Correlation Between Ecopetrol and West Red
Can any of the company-specific risk be diversified away by investing in both Ecopetrol and West Red at the same time? Although using a correlation coefficient on its own may not help to predict future stock returns, this module helps to understand the diversifiable risk of combining Ecopetrol and West Red into the same portfolio, which is an essential part of the fundamental portfolio management process.
By analyzing existing cross correlation between Ecopetrol SA ADR and West Red Lake, you can compare the effects of market volatilities on Ecopetrol and West Red and check how they will diversify away market risk if combined in the same portfolio for a given time horizon. You can also utilize pair trading strategies of matching a long position in Ecopetrol with a short position of West Red. Check out your portfolio center. Please also check ongoing floating volatility patterns of Ecopetrol and West Red.

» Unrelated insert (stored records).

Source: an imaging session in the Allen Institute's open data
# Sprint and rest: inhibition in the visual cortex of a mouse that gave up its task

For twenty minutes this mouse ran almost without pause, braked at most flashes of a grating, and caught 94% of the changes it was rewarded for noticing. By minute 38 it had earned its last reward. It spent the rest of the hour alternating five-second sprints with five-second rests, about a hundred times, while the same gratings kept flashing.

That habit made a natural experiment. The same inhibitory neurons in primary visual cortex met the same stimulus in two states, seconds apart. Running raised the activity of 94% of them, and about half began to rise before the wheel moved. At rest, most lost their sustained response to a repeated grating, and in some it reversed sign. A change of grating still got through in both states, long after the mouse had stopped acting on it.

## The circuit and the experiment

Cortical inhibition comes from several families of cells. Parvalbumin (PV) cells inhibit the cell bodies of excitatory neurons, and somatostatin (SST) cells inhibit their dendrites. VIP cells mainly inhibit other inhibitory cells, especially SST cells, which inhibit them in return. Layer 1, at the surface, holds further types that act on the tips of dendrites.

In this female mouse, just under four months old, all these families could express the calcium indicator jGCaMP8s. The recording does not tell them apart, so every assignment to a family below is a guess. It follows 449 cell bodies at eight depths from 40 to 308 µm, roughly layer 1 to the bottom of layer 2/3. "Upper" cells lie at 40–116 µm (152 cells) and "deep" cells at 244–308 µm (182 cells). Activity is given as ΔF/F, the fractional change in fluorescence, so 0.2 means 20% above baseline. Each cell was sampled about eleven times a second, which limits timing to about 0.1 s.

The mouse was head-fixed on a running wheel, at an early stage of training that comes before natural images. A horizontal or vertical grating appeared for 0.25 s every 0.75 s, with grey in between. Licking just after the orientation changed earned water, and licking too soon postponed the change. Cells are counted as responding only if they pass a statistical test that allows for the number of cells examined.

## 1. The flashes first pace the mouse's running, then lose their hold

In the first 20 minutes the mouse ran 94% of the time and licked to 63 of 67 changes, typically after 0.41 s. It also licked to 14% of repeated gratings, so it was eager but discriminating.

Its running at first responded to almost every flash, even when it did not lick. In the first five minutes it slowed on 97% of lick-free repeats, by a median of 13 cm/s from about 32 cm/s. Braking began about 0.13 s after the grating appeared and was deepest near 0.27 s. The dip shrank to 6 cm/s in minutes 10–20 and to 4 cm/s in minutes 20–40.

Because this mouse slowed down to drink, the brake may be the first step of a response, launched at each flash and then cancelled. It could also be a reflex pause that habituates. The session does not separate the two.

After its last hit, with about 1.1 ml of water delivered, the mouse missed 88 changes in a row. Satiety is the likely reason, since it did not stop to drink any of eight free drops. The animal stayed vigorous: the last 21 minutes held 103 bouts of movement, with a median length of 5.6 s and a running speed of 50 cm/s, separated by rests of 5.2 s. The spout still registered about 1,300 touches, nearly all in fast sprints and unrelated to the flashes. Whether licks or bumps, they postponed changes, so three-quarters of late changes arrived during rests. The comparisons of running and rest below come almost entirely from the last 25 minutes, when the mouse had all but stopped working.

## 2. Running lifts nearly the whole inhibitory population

Diversification Opportunities for Ecopetrol and West Red
Poor diversification
The 3 months correlation between Ecopetrol and West is 0.61. Overlapping area represents the amount of risk that can be diversified away by holding Ecopetrol SA ADR and West Red Lake in the same portfolio, assuming nothing else is changed. The correlation between historical prices or returns on West Red Lake and Ecopetrol is a relative statistical measure of the degree to which these equity instruments tend to move together. The correlation coefficient measures the extent to which returns on Ecopetrol SA ADR are associated (or correlated) with West Red. Values of the correlation coefficient range from -1 to +1, where. The correlation of zero (0) is possible when the price movement of West Red Lake has no effect on the direction of Ecopetrol i.e., Ecopetrol and West Red go up and down completely randomly.
Pair Corralation between Ecopetrol and West Red
Allowing for the 90-day total investment horizon Ecopetrol SA ADR is expected to under-perform the West Red. But the stock apears to be less risky and, when comparing its historical volatility, Ecopetrol SA ADR is 1.77 times less risky than West Red. The stock trades about -0.14 of its potential returns per unit of risk. The West Red Lake is currently generating about -0.02 of returns per unit of risk over similar time horizon. If you would invest 45.00 in West Red Lake on September 5, 2024 and sell it today you would lose (6.00) from holding West Red Lake or give up 13.33% of portfolio value over 90 days.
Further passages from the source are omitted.